Coming out of the Pose

  • Inhale, then lift your head and torso slightly.
  • After a few seconds, release your hands and sit up.
  • Stretch out your right leg and sit in Dandasana.
  • Now repeat the pose on the other side.

Advanced Work in this Yoga Pose

  • When you are holding this pose, your sternum and abdomen should rest on the left thigh as though the leg and torso were one.
  • One side of your back and torso might stretch more than the other—this is
    usually the same side as the outstretched leg.
  • Be conscious of this, and try to equalize the stretch on both sides.
  • Keep your elbows out, widening them to increase the expansion of your chest.

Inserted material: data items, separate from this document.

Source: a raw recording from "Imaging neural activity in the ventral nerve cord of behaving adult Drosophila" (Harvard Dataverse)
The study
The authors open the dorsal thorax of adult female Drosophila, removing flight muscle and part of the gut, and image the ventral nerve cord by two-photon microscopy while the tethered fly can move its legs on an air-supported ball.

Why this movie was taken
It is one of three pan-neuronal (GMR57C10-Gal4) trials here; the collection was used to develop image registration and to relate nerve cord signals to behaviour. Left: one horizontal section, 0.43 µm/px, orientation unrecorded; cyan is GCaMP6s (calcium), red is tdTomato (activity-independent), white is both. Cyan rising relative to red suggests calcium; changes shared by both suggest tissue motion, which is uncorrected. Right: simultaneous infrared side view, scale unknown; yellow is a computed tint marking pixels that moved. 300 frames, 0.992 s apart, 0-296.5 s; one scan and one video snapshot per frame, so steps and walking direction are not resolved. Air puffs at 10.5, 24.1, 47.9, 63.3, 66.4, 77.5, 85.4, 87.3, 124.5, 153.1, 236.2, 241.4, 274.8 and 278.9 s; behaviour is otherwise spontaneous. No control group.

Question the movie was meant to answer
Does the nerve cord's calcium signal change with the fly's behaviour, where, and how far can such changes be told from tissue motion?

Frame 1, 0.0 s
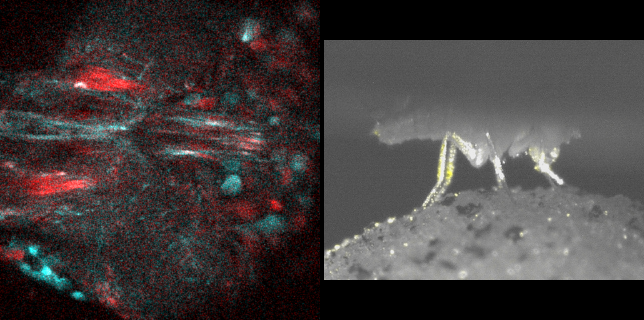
The ventral nerve cord is the fly's counterpart of a spinal cord. Descending axons from the brain bring commands, leg sensory axons report load and joint position, and interneurons in the neuropil combine these to drive the motor neurons that move the legs. Cell bodies sit in an outer rind, while synapses fill the core. Because nearly all neurons carry both markers, GCaMP6s should rise over tdTomato wherever calcium climbs with firing; the experiment asks whether and where this accompanies spontaneous movement or air puffs.

Here axon bundles run lengthwise on both sides of the midline, flanked by finely textured neuropil and by round somata at one end and along one edge. The neuropil is dim in both markers, so no broad activation is evident before the first puff. Two thick, roughly mirror-placed bundles are rich in tdTomato but poor in GCaMP6s, while some edge somata show the reverse. One frame cannot separate resting calcium from unequal expression of the two proteins, so later changes within each structure matter more.

The fly stands with its legs on the ball, and the motion tint along one pair of leg segments suggests a small leg adjustment; tint on the ball's specks may mean slight rolling, or just noise. The cord is probably near baseline.

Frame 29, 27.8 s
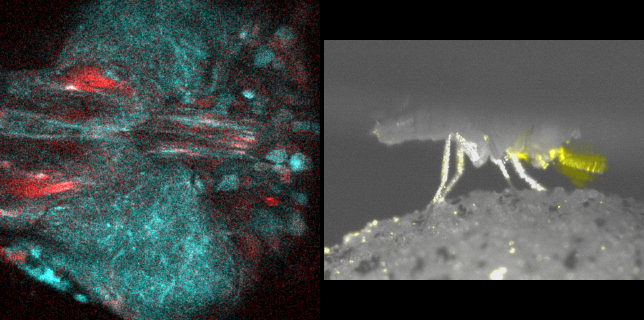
Calcium has risen in the paired neuropil lobes while the fly works its forelegs: GCaMP6s reaches about three times its resting level toward the soma-rich end on both sides of the midline, but only about twice beside the tdTomato-rich bundles, without a comparable gain in tdTomato. The forelegs, assuming the abdomen marks the rear, are lifted forward and blurred by motion. This looks like foreleg rubbing, though one snapshot cannot show the cycle. Leg interneurons, motor neuron dendrites and returning sensory input probably all contribute. The long axon tracts change far less, so the rise is concentrated where synapses lie.

A shorter bout came first. At 15.9 s, more than 5 s after a puff, all the legs and the ball moved, and both lobes reached almost twice rest at 16.9 s, then decayed to near rest by 22.8 s. The movement beside the planted foreleg at 18.8 and 22.8 s is a rounded swelling beneath the head, probably the proboscis, and does not slow that decay. Legs also moved in the scans containing the 10.5 and 24.1 s puffs. The first was followed by only a slight rise; the second led straight into foreleg action, so the duration of movement probably matters more than the puff.

The tissue also shifted: the tdTomato-rich bundles moved 3 to 4 µm along the cord and different somata appeared, so a changed plane may explain part of the rise, and individual somata cannot be compared safely.

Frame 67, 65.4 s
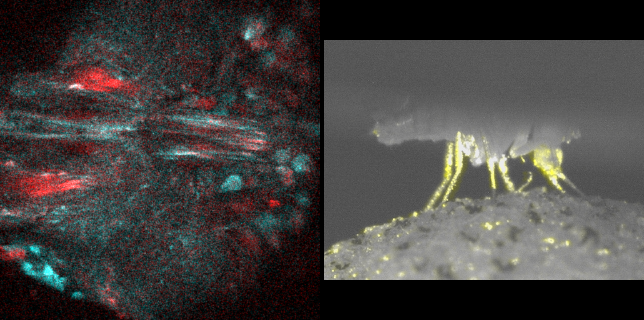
The leg circuits fire in repeated bouts, and calcium drains each time the fly stops. After a partial decline at 33.7 s, with the forelegs lowered, GCaMP6s reaches its highest level so far at 40.7 s, over four times rest toward the soma-rich end but only about twice beside the tdTomato-rich bundles, as the forelegs are again lifted and blurred. By 46.6 s all legs are planted and the lobes are near rest. This rise began around 35.7 s, almost 12 s after the last puff, so it was probably self-generated. Through the fall the bundles barely move, favouring a real calcium drop, although the edge somata visible during foreleg action give way to a different set during standing, so posture shifts the plane too.

Two short bouts follow. The legs move in the scan containing the 47.9 s puff, and both lobes rise to between one and a half and two times rest. At 54.5 and 55.5 s all the legs and the ball move without a nearby puff, and both lobes pass twice rest before fading by about 61 s. In this whole-body bout neuropil beside the bundles rises as much as the soma-rich end, unlike during foreleg action.

The 63.3 s puff draws only slight movement and no calcium rise. At 65.4 s the legs and ball barely move, a swelling that is probably the proboscis shows beneath the head, and the neuropil stays dim.

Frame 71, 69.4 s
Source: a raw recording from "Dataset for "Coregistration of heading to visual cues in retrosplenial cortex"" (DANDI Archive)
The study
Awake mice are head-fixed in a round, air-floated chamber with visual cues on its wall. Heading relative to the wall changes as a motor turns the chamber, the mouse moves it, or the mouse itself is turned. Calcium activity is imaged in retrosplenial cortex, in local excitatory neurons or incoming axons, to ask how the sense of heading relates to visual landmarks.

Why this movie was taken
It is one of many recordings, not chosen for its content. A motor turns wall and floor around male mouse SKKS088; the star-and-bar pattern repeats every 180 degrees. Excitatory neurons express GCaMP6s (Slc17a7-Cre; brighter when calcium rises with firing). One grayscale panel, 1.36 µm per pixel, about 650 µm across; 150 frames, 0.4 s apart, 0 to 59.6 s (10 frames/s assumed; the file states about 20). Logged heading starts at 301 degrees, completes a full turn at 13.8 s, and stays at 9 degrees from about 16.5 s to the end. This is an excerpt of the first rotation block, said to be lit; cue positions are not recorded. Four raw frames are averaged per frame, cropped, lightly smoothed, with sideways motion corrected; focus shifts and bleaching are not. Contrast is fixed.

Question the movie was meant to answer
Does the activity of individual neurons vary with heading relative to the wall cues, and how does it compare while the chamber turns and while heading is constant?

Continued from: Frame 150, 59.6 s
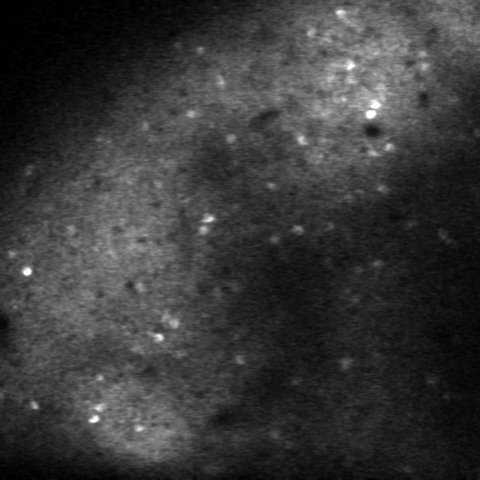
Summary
Excitatory retrosplenial neurons, which in other work combine landmark vision with head-direction input, were active as a sparse, constantly changing set. During rotation, GCaMP6s signal passed between somata in episodes lasting seconds: the two brightest starting cells faded over the first 5 s as neighbours rose, then recovered near 7 s. About two dozen cells switched on together at 8.8 s, the population quieted by 12.8 s, and it recovered from about 13.2 s. A broad burst from 15.6 s held until about 16.4 s and subsided just after the stop, near 16.5 s.

Turnover continued at fixed heading. Activity reached a deep lull near 21.6 s, and a largely different set emerged by 27.6 s. Widespread rises at 29.2, 40.4, 47.6, 49.6, 51.2, 52.8 and 54.4 s, with smaller ones such as 43.2 s, involved somata and neuropil. Neuropil fell back within about a second, while somata decayed more slowly, as expected of GCaMP6s. Vessels and cell shadows kept their contrast, so no large focus shift is evident. Internal state, running or ongoing network activity probably drove much of this.

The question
The movie answers this partly. Individual neurons clearly change activity while heading changes (0 to about 16.4 s), but whether heading causes this is unresolved with little more than one turn. There is one suggestive half-turn repeat: 19 of 26 cells that switched on at 8.8 s did so again at 15.2 to 16.0 s, 182 degrees later. But only 3 of them joined at 2.0 s, when heading matched 15.6 s, and the population as a whole showed no half-turn or full-turn repeat.

From about 16.5 to 59.6 s heading was constant, yet cells still exchanged activity: compare 29.2, 40.4 and 59.6 s. Both periods contain staggered episodes and shared rises, but their amount differs. By one criterion applied to 150 sites, about 25 to 48 were active at a time during rotation, 7 at 20 to 23 s, 12 at 23 to 29 s, and 34 after 47 s. Heading, rotation and elapsed time changed together, so the drop cannot be assigned to stopping. Heading may tune some cells; it cannot explain the stationary turnover. Another recording of the same field, at one heading throughout, also shows changing cells and frequent shared rises.

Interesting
1. Shared rises recur without cue motion, first 3 to 11 s apart and then every 1.6 to 2 s from 47.6 to 54.4 s (half that if the file's frame rate is right). They could reflect arousal, movement or recurrent network activity. I am fairly confident that much of the firing is shared, less so of its cause; a small axial movement is not excluded. Pupil and running records, plus an activity-independent second fluorophore to track focus, would test this.

2. The lateral-edge soma dips near 4, 12 and 22 s, then switches on at 23.6 s and stays bright to the end, while the soma above it comes and goes. It could fire persistently or receive different input; its dips argue against fixed high expression alone. The difference is clear; its cause is not. Electrical recording with imaging, or inferred spikes over long sessions, would help.

3. Two somata beside the round vessel, not evident at 0 or 15.6 s, are prominent at 40.4 and 59.6 s, whereas two edge-column cells show the reverse, and the star-shaped soma is active only in between, fading by 48 s. This could be slow ensemble replacement, an effect of stopping, or axial drift; persisting vessels and dark cell shadows make drift less likely as the whole explanation. Confidence is moderate; repeated rotation and rest blocks with depth tracking would separate these.

Contraindications and Cautions

Here are the Contraindications and Cautions of Janu Sirsasana

  • To protect your hamstring muscles from damage, always open out the knee of the outstretched leg completely, extending it evenly on all sides. do not allow the thigh of the same leg to lift off the floor.
  • avoid the pose if you have diarrhea because it will aggravate the condition.
  • If your knees are stiff, or if you have osteoarthritis of the knees, practice with a wooden block under the bent knee.
  • If you have a stress-related headache or migraine, practice the asana with a crepe bandage over your eyes.

As with any yoga pose, it’s important to listen to your body and practice with awareness. If you have any pre-existing medical conditions or injuries, it’s recommended to consult with a qualified yoga instructor or healthcare professional before attempting this or any other yoga pose.